◆ PROMPT ◆
Make an exact copy of the lines below.

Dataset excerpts
□ □ □ □

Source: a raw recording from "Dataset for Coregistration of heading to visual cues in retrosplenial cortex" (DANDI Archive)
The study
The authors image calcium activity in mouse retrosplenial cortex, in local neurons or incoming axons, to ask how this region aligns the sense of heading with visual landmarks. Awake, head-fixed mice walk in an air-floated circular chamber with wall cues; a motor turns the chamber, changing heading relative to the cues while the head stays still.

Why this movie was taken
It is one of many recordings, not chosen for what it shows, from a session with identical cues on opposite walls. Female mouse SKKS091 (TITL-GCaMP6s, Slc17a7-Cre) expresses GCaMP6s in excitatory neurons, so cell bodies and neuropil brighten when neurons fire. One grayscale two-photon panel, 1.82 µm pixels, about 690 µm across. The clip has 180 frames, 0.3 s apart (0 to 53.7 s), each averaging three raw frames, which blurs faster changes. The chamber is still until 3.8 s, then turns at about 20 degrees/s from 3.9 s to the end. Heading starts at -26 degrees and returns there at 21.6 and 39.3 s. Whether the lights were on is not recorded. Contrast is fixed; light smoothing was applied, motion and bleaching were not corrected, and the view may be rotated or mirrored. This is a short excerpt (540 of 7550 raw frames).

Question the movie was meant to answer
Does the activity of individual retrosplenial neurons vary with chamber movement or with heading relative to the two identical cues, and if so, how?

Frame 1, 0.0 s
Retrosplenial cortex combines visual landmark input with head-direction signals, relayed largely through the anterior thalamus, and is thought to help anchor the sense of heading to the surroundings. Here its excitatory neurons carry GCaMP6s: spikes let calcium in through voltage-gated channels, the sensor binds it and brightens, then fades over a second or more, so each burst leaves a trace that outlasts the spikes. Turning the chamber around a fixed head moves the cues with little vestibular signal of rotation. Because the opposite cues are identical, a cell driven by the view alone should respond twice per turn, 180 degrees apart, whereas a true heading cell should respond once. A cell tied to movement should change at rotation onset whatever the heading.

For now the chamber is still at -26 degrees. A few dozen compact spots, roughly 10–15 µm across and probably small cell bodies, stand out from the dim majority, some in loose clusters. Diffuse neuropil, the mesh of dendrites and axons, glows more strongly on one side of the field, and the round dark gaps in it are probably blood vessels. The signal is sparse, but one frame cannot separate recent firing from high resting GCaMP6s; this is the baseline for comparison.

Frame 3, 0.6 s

□ □ □ □

◆ ANSWER TO THIS TASK ◆
Source: a raw recording from "Dataset for Coregistration of heading to visual cues in retrosplenial cortex" (DANDI Archive)
The study
The authors image calcium activity in mouse retrosplenial cortex, in local neurons or incoming axons, to ask how this region aligns the sense of heading with visual landmarks. Awake, head-fixed mice walk in an air-floated circular chamber with wall cues; a motor turns the chamber, changing heading relative to the cues while the head stays still.

Why this movie was taken
It is one of many recordings, not chosen for what it shows, from a session with identical cues on opposite walls. Female mouse SKKS091 (TITL-GCaMP6s, Slc17a7-Cre) expresses GCaMP6s in excitatory neurons, so cell bodies and neuropil brighten when neurons fire. One grayscale two-photon panel, 1.82 µm pixels, about 690 µm across. The clip has 180 frames, 0.3 s apart (0 to 53.7 s), each averaging three raw frames, which blurs faster changes. The chamber is still until 3.8 s, then turns at about 20 degrees/s from 3.9 s to the end. Heading starts at -26 degrees and returns there at 21.6 and 39.3 s. Whether the lights were on is not recorded. Contrast is fixed; light smoothing was applied, motion and bleaching were not corrected, and the view may be rotated or mirrored. This is a short excerpt (540 of 7550 raw frames).

Question the movie was meant to answer
Does the activity of individual retrosplenial neurons vary with chamber movement or with heading relative to the two identical cues, and if so, how?

Frame 1, 0.0 s
Retrosplenial cortex combines visual landmark input with head-direction signals, relayed largely through the anterior thalamus, and is thought to help anchor the sense of heading to the surroundings. Here its excitatory neurons carry GCaMP6s: spikes let calcium in through voltage-gated channels, the sensor binds it and brightens, then fades over a second or more, so each burst leaves a trace that outlasts the spikes. Turning the chamber around a fixed head moves the cues with little vestibular signal of rotation. Because the opposite cues are identical, a cell driven by the view alone should respond twice per turn, 180 degrees apart, whereas a true heading cell should respond once. A cell tied to movement should change at rotation onset whatever the heading.

For now the chamber is still at -26 degrees. A few dozen compact spots, roughly 10–15 µm across and probably small cell bodies, stand out from the dim majority, some in loose clusters. Diffuse neuropil, the mesh of dendrites and axons, glows more strongly on one side of the field, and the round dark gaps in it are probably blood vessels. The signal is sparse, but one frame cannot separate recent firing from high resting GCaMP6s; this is the baseline for comparison.

Frame 3, 0.6 s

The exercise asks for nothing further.